_What you should do_: Set down exactly the lines in the records below that run from the line with "Question the movie was meant to answer" to the line with "Frame 53 of 172", inclusive, and nothing more.

---------- Extracted data

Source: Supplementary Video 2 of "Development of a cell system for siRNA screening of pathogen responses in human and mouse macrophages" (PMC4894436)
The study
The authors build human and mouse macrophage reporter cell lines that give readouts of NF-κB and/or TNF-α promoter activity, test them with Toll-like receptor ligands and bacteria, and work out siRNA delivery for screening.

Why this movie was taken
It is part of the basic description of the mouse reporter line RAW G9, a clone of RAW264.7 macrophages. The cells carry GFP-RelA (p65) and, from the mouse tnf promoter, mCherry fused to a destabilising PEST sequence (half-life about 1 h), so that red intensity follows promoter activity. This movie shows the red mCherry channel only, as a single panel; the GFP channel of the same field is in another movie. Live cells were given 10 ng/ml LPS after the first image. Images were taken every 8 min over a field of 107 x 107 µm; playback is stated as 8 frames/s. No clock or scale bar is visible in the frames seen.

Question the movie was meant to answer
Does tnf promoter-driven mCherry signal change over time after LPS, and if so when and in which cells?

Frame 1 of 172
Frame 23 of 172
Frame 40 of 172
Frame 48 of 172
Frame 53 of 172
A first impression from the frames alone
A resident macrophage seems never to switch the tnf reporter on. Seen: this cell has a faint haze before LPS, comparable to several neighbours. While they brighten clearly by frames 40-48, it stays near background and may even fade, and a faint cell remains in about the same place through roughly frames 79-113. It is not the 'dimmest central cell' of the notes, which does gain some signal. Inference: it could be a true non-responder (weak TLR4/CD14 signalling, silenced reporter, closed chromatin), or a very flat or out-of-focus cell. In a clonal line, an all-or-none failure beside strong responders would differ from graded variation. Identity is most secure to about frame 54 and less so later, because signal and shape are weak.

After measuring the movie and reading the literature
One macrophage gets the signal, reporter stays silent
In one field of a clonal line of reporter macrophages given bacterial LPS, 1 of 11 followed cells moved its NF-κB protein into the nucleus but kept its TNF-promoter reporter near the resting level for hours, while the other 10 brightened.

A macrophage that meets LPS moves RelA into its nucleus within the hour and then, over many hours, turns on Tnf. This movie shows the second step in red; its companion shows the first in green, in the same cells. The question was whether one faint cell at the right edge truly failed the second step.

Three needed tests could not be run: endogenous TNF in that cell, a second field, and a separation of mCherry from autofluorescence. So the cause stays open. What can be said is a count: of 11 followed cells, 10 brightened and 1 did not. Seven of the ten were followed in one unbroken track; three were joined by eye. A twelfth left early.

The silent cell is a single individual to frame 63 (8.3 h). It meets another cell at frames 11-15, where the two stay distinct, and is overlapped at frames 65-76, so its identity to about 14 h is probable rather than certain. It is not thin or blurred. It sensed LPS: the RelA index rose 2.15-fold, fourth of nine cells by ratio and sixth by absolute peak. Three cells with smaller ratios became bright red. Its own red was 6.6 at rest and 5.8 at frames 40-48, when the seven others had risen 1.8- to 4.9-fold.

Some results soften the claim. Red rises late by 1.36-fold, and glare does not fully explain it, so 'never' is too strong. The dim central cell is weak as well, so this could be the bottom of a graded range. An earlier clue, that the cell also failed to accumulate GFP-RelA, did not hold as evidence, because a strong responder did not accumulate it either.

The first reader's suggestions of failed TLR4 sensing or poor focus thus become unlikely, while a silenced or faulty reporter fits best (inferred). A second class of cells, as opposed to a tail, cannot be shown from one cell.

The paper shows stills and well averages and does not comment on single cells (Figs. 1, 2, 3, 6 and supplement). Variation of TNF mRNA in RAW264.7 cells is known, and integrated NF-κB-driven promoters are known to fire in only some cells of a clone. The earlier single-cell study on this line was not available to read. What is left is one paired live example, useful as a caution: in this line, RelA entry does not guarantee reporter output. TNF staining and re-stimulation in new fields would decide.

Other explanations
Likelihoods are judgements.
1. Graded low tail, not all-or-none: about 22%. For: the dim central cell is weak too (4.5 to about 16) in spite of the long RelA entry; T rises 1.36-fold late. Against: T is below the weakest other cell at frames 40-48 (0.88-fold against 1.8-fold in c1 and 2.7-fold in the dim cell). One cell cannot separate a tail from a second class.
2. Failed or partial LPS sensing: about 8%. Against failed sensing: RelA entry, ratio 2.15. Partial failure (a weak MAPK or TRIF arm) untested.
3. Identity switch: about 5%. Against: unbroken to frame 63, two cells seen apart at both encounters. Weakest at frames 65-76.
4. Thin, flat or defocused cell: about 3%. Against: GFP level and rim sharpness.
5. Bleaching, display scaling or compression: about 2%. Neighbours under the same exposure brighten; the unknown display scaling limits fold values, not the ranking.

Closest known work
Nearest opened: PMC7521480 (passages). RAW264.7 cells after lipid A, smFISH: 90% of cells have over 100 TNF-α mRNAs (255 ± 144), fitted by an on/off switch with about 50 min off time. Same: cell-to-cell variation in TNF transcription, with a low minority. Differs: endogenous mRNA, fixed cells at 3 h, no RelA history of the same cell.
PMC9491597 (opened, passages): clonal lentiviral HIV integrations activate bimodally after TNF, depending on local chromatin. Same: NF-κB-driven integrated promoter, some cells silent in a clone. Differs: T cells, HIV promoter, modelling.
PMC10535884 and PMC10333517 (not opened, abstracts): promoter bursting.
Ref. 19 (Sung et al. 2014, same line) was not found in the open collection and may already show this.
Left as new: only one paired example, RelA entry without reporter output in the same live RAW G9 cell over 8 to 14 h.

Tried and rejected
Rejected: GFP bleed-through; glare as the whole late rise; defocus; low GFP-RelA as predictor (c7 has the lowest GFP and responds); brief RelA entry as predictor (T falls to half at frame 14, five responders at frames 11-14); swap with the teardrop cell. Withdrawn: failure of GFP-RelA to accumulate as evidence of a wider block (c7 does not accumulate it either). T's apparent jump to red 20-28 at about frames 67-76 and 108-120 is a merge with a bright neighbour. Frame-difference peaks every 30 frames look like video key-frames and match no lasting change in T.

--------------------

_Final answer_:
Question the movie was meant to answer
Does tnf promoter-driven mCherry signal change over time after LPS, and if so when and in which cells?

Frame 1 of 172
Frame 23 of 172
Frame 40 of 172
Frame 48 of 172
Frame 53 of 172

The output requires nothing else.